One of the things that we hear quite a lot when people talk about the future of energy supply in this country is the need for a ‘smart grid’ which will enable use to be made of a range of energy sources at different times. The theory goes that this will work perfectly with renewable energy. Let’s say on a given day it is very windy in Scotland and the windfarms are all producing nicely. With a smart grid, we can shut down all those nasty coal burning power stations and let the wind power us for a while and then when it dies back down, crank them back up again. But hang on, its now sunny down in the south of England, let’s take all the lovely electricity from those solar farms and use that instead! Keep the coal for another day when the sun don’t shine and the wind don’t blow.

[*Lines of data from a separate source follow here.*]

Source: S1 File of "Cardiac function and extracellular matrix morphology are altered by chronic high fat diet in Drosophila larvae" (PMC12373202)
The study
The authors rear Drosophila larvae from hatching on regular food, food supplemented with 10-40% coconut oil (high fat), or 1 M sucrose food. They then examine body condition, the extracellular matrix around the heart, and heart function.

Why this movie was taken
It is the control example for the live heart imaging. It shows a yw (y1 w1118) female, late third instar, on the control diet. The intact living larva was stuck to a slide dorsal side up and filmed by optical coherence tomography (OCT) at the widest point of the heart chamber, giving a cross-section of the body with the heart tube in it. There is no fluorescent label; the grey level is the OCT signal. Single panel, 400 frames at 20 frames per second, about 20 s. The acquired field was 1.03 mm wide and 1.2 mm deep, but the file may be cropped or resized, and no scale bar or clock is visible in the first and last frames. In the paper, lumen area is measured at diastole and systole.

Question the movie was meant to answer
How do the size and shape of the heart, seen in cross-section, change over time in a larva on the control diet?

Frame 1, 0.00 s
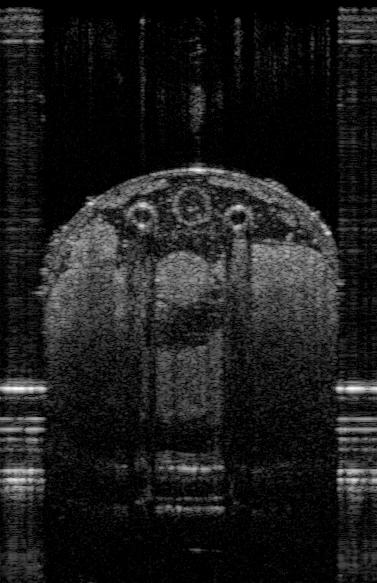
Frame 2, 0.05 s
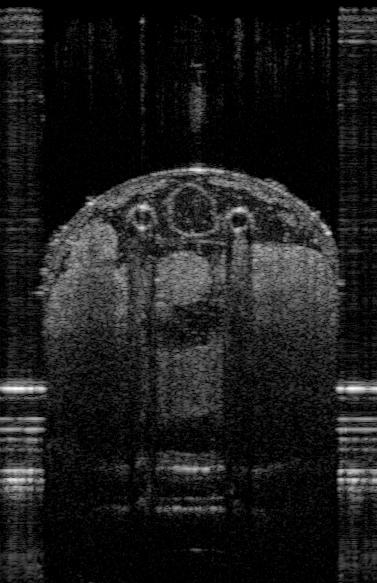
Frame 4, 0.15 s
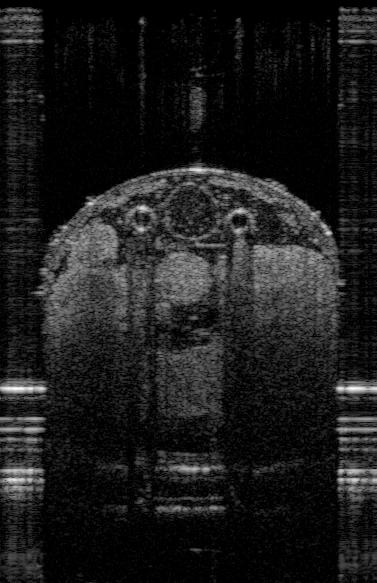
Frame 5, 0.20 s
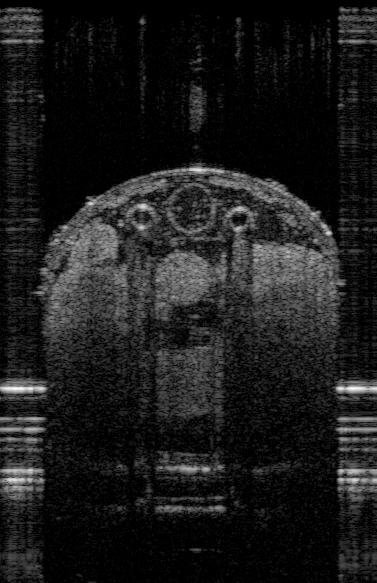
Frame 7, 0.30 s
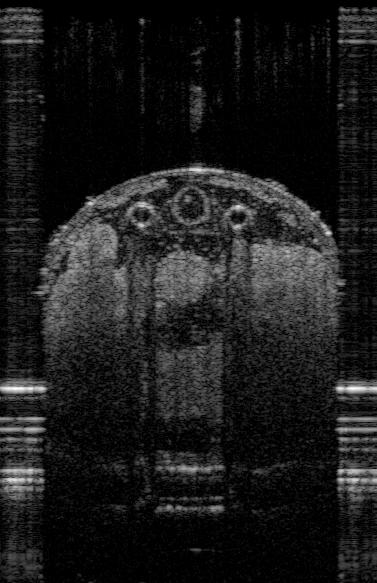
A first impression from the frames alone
The tracheae and a transverse strand swing with every heartbeat, suggesting a mechanically coupled unit. Seen: both tracheae descend as the heart fills and rise as it empties. The kymograph shows the oscillation of one trachea as a regular zigzag until it leaves the sampled line. The strand lies flat and sharp near the ventral wall at full opening (0.05, 2.86, 3.41, 6.82 s) and is fainter and separated from the wall at end-systole (3.66, 10.33 s), while the cuticle stays still. Known: larval alary muscles run internal to the dorsal tracheae, loop around tracheal branches and join the heart matrix. Inference: the strand may be alary muscle or pericardial matrix that couples the heart to the tracheae. If so, each beat would also move the airways, and diet-induced matrix stiffening could show up as altered tracheal motion. Hemolymph displacement is an alternative.

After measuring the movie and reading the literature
Fly larva airways bob with every heartbeat
In one intact control fruit fly larva, both main airways and a thin band beneath the heart sink as the heart fills and rise as it empties while the skin stays still; the band resembles the heart's known suspensory tissue, but whether it moves the airways is untested.

The cause of this motion is untested: no attachment was cut or labelled, and at 20 frames per second the lags cannot be ordered. The motion itself is real.

In the control larva the heart beats at 3.29 Hz, and both dorsal tracheal trunks sink as it fills and rise as it empties. The vertical swing is 3.3 px on the left and 4.1 px on the right, against a 0.7 px shuffled-phase null, roughly 7-8 um if the rows span the stated 1.2 mm. The cuticle does not follow the beat, and the gut beneath the heart moves only 0.6 px, which argues against body motion and an optical-path artefact. The airways mostly translate; lumen height changes by 0.7-1.2 px of 20.

Averaging by beat phase shows the strand throughout the cycle. At full filling it is flat and bright, about 5.5 px below the wall; at emptying it is arched, faint and 8-9 px away. It moves about 14 px, between the wall (19) and the tracheae.

Larval alary muscles are known to lie internal to the tracheae, join the heart matrix and loop around tracheal branches, so the strand is probably suspensory tissue (inference). The tracheae move mostly vertically, whereas a simple push from the changing heart area predicts mostly outward motion and a large shift of the gut that is not seen. That favours tissue coupling, but the model is flat and ignores flow along the body.

Several results go the other way. No junction is visible, and beside the right trachea the strand moves three times as far as the airway. After the larva shifts at 14 s, tracheal swing rises while measured strand swing falls. Strand and tracheal amplitudes do not rise together from beat to beat.

Clear bobbing occurs in 2 of 3 larvae. In the 20% fat larva both tracheae move 1-2 um with a still cuticle, but the fat body moves about 1 um too and the right trachea goes inward at filling. In the 40% larva the ventral wall drops about 10 um and heart area changes by about 4,100 um2, yet vertical tracheal motion is only 0.5-0.6 um, close to the cuticle's; the left trachea shifts sideways 1.2 um. With one animal per diet and different anatomy, this says nothing about diet.

The paper measures lumen area, rate and rhythm; I found no tracheal motion in it. The nearest precedent opened is mosquito larvae, whose heart-attached tracheoles move with each beat. What remains new is the measured bobbing of the main trunks, an anatomically expected motion. Tissue coupling as main driver: about 0.5; displacement: about 0.4.

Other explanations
Hemolymph displacement or direct push by the filling heart (about 0.4). For: down-and-outward motion at filling in the main movie; swing falls with distance (wall 19, strand 14, trachea 4, right fat body 1.3 px, cuticle still); nearby fat body also moves in S2; lag unresolved. Against: direction and size fit a simple area-driven push poorly in all three movies, though that model ignores flow along the body, and S2 and S3 differ in animal, anatomy and perhaps plane. Tethering and fluid may both act.
Whole-body motion or registration jitter (under 0.02 for main and S2): cuticle still. In S3 cuticle motion is comparable with tracheal motion, so it is not excluded there.
OCT path-length artefact (under 0.03): the tracheae lie beside the heart, and gut directly beneath it moves 0.6 px.
Strand as a reflection ghost of the ventral wall (under 0.05): different shape, wider than the wall, changing gap.
Strand as a transverse tracheal branch (about 0.05): no paired bright walls, dark lumen or shadow.
Strand as fat-body or other membrane (about 0.15): not excluded; gut wall is, since the gut top moves under 1 px.

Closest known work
PMC5027632 (passages opened), mosquito larvae: tracheoles of the tracheal tufts attached to the posterior heart move with each heartbeat, with a movie. Same: heartbeat moves respiratory tubes. Differs: mosquito, fine tufts directly attached at the heart terminus, no measurement in passages read.
PMC10822924 (passages opened), alary muscle review: larval alary muscles lie internal to dorsal tracheae, loop around main tracheal branches and deform strongly; their loss collapses the heart and relieves constraints on respiratory-system curvature; in Calliphora, systole elongates elastic fibres from alary muscles. Same: anatomical link. Differs: deformation is described in crawling; no tracheal swing per beat in passages read.
PMC3003684 (passages opened): OCT of Drosophila larval heart, suspension by alary muscles mentioned; no tracheal motion in passages read.
PMC13542457 (passages opened): mosquito cardiac matrix; no tracheal passage returned.
PMC3708815, PMC5936059, PMC4068974: abstracts only.
Bataille et al. 2020 was seen only through the review.
Left as new: the measured per-beat bobbing of the main dorsal trunks in an intact Drosophila larva, and the strand's cycle from flat to arched.

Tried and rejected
First heart contour jumped to body-wall muscle at diastole; its area, dorsal, width and mid-strand values were replaced by line-based tracking. Strand tracking left of about x=175 is contaminated by the heart wall and not used. Timing order was abandoned as below resolution. Beat-to-beat correlation is coarse at 6 frames per beat. My earlier statement that S3 tracheae move only as much as the cuticle was too strong: it holds vertically, but the left trachea moves sideways more than the cuticle. S3 has contrast-altered frames; 25 were excluded. No diet effect is claimed.

You may be surprised to hear that this type of operation is firmly established in Britain and has been for some time. There is an HQ somewhere in Great Britain (its a secret location-I assume because of potential terrorist threats) that analyses where load is coming from and responding to it accordingly. They even keep a copy of Radio Times to hand for those infamous load spikes once Corrie or Easties has finished. They also keep a close eye on the weather forecast for the exact reasons that I’ve suggested above. This seems to be a rare example where we are actually ahead of our time and not shouting from the rooftops about it.
So you may ask, “Why are we not making more of this and putting loads more industrial scale renewable energy systems on the grid?” Well, its happening, at a faster pace than ever before. But it is worth putting a little note of caution. As you know, I am a convinced renewable energy guy and have thrown my lot in with this, but I would like to exporess a note of sympathy with my esteemed associated from the nation’s DNOs. What’s a DNO? They are Distribution Network Operators and they are responsible for the supply of your electricity and maintaining the mains network from which this comes. They are the people responsible for deciding what should and shouldn’t be allowed to put electricity onto the grid. They are cautious and rightly so. If electricity generation sources are connected up willy-nilly it will result in black-outs, unsustainable supply and probably a few deaths by electrocution. Electricity is not something that anyone should be playing with.
I have just completed my training for testing SSEG (Small Scale Electricity Generation) under g59/2-1 electrical requirements. I mention it because I thought I knew a fair bit about electricity distribution but I now realise there is a lot I don’t know-the DNOs have a big responsibility. However, I hope that BEC and other construction companies will be able to work closely with the DNOs to make the smart grid even smarter.